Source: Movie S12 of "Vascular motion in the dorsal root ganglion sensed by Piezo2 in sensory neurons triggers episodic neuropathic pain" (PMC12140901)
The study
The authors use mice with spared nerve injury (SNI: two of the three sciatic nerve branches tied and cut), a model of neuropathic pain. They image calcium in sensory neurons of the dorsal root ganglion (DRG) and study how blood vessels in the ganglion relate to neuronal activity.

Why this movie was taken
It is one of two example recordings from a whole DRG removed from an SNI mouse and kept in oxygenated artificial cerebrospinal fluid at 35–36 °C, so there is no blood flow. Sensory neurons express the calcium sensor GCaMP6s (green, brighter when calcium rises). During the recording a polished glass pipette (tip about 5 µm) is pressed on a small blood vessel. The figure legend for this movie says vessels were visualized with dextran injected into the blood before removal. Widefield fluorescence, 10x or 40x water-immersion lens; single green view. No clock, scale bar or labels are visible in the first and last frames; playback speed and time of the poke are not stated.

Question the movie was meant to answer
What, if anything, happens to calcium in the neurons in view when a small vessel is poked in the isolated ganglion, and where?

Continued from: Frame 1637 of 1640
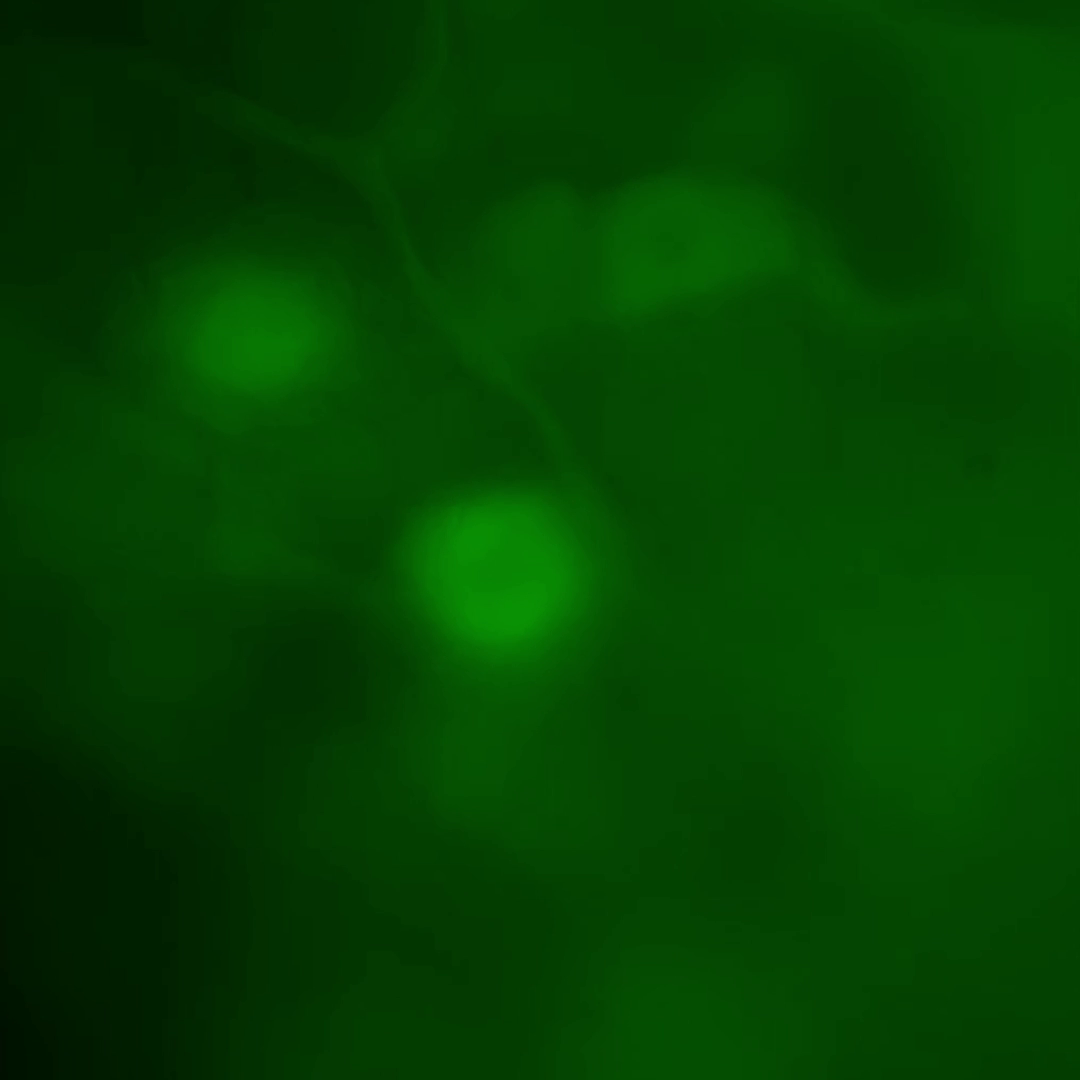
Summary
Sensory neurons in the DRG are wrapped by glia and lie close to capillaries. Here there is no blood flow, so pressing a vessel tests whether local force can excite them. Times are frame numbers, as no clock is shown. The target vessel faded under a glowing tip three times, about 256–300, 490–620 and 1240–1310; the authors' arrow appears with the second. After the first, the large neuron touching the vessel showed a small transient (about 385–453). At the start of the second, the triangular soma and bright neuron brightened briefly, and an edge soma began to rise from about 565, during the push. After release the large neuron fired (peak about 700), followed by a distant edge soma, the bright neuron, then the triangular soma and a blurred deeper cell (from about 850). The first responder recovered while the bright and triangular neurons held plateaus. A neuron across the pipette fired near 1120, and the large neuron again at 1141–1150. As the third push eased, the large neuron rose again (peak about 1312–1315), and the neuron across the pipette followed (about 1340). The large neuron then climbed from about 1500 to its highest level before focus shifted at 1576.

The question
The movie answers partly. Calcium rose strongly in several neurons during and after the labelled push: the one touching the poked vessel, others near the tip, and some well away, several beside other vessels. The large neuron was about twice as bright at 1637 as at frame 1 in a roughly similar plane, so focus alone cannot explain it. The vessels stayed continuous, without obvious leak. Cause is less clear: most strong responses were delayed, the large neuron also fired between pushes (1141–1150), the push times are inferred from the vessel's fading, and no unpoked control is shown. Injured-nerve models can show spontaneous activity in DRG neurons without any poke (PMC6529466). Vessel-specific force cannot be separated from general tissue deformation here. Companion recordings in living SNI mice point toward the vessel: a vessel poke lit up a cluster of neurons, whereas a poke of the cellular area, by its caption, did not, but preparation and scale differ.

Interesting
First, distant neurons were recruited out of distance order: one edge soma rose during the labelled push, before the neuron touching the vessel, another rose before the nearer triangular soma, and the neuron across the pipette fired much later. Signalling along vessels or glia is possible; activated satellite glia can excite neurons through ATP (PMC9330736). Dye coupling between neurons and glia around neighbouring neurons was absent in young adult mice (PMC9916822), though injury can increase coupling. Confidence in the order is good, in the route low. Map the vessels in 3D, image endothelial, pericyte and glial calcium, and block gap junctions or ATP receptors.

Second, the large neuron stayed quiet while each push was held and rose afterwards: after about 75–85 frames, about 55 frames, and immediately on release. This suggests a slow mediator or a response to release. Confidence is low, with three push-like episodes, unequal delays and one burst between pushes. Record the tip position, vary force and duration, and poke tissue beside the vessel.

Third, recovery differed: the large neuron's first transients were brief, although its floor crept upward, whereas the triangular soma's plateau lasted about 280 frames and the bright neuron stayed high far longer. This could reflect sustained firing, different calcium clearance or sensor saturation. The difference is fairly certain, its cause not. Pair calcium imaging with electrical recording, block sodium channels, and identify neuron subtype and injury status.

◆ **Work item**
When a line above includes the word "view", please list that line.

◆ **Output of the task**
It is one of two example recordings from a whole DRG removed from an SNI mouse and kept in oxygenated artificial cerebrospinal fluid at 35–36 °C, so there is no blood flow. Sensory neurons express the calcium sensor GCaMP6s (green, brighter when calcium rises). During the recording a polished glass pipette (tip about 5 µm) is pressed on a small blood vessel. The figure legend for this movie says vessels were visualized with dextran injected into the blood before removal. Widefield fluorescence, 10x or 40x water-immersion lens; single green view. No clock, scale bar or labels are visible in the first and last frames; playback speed and time of the poke are not stated.
What, if anything, happens to calcium in the neurons in view when a small vessel is poked in the isolated ganglion, and where?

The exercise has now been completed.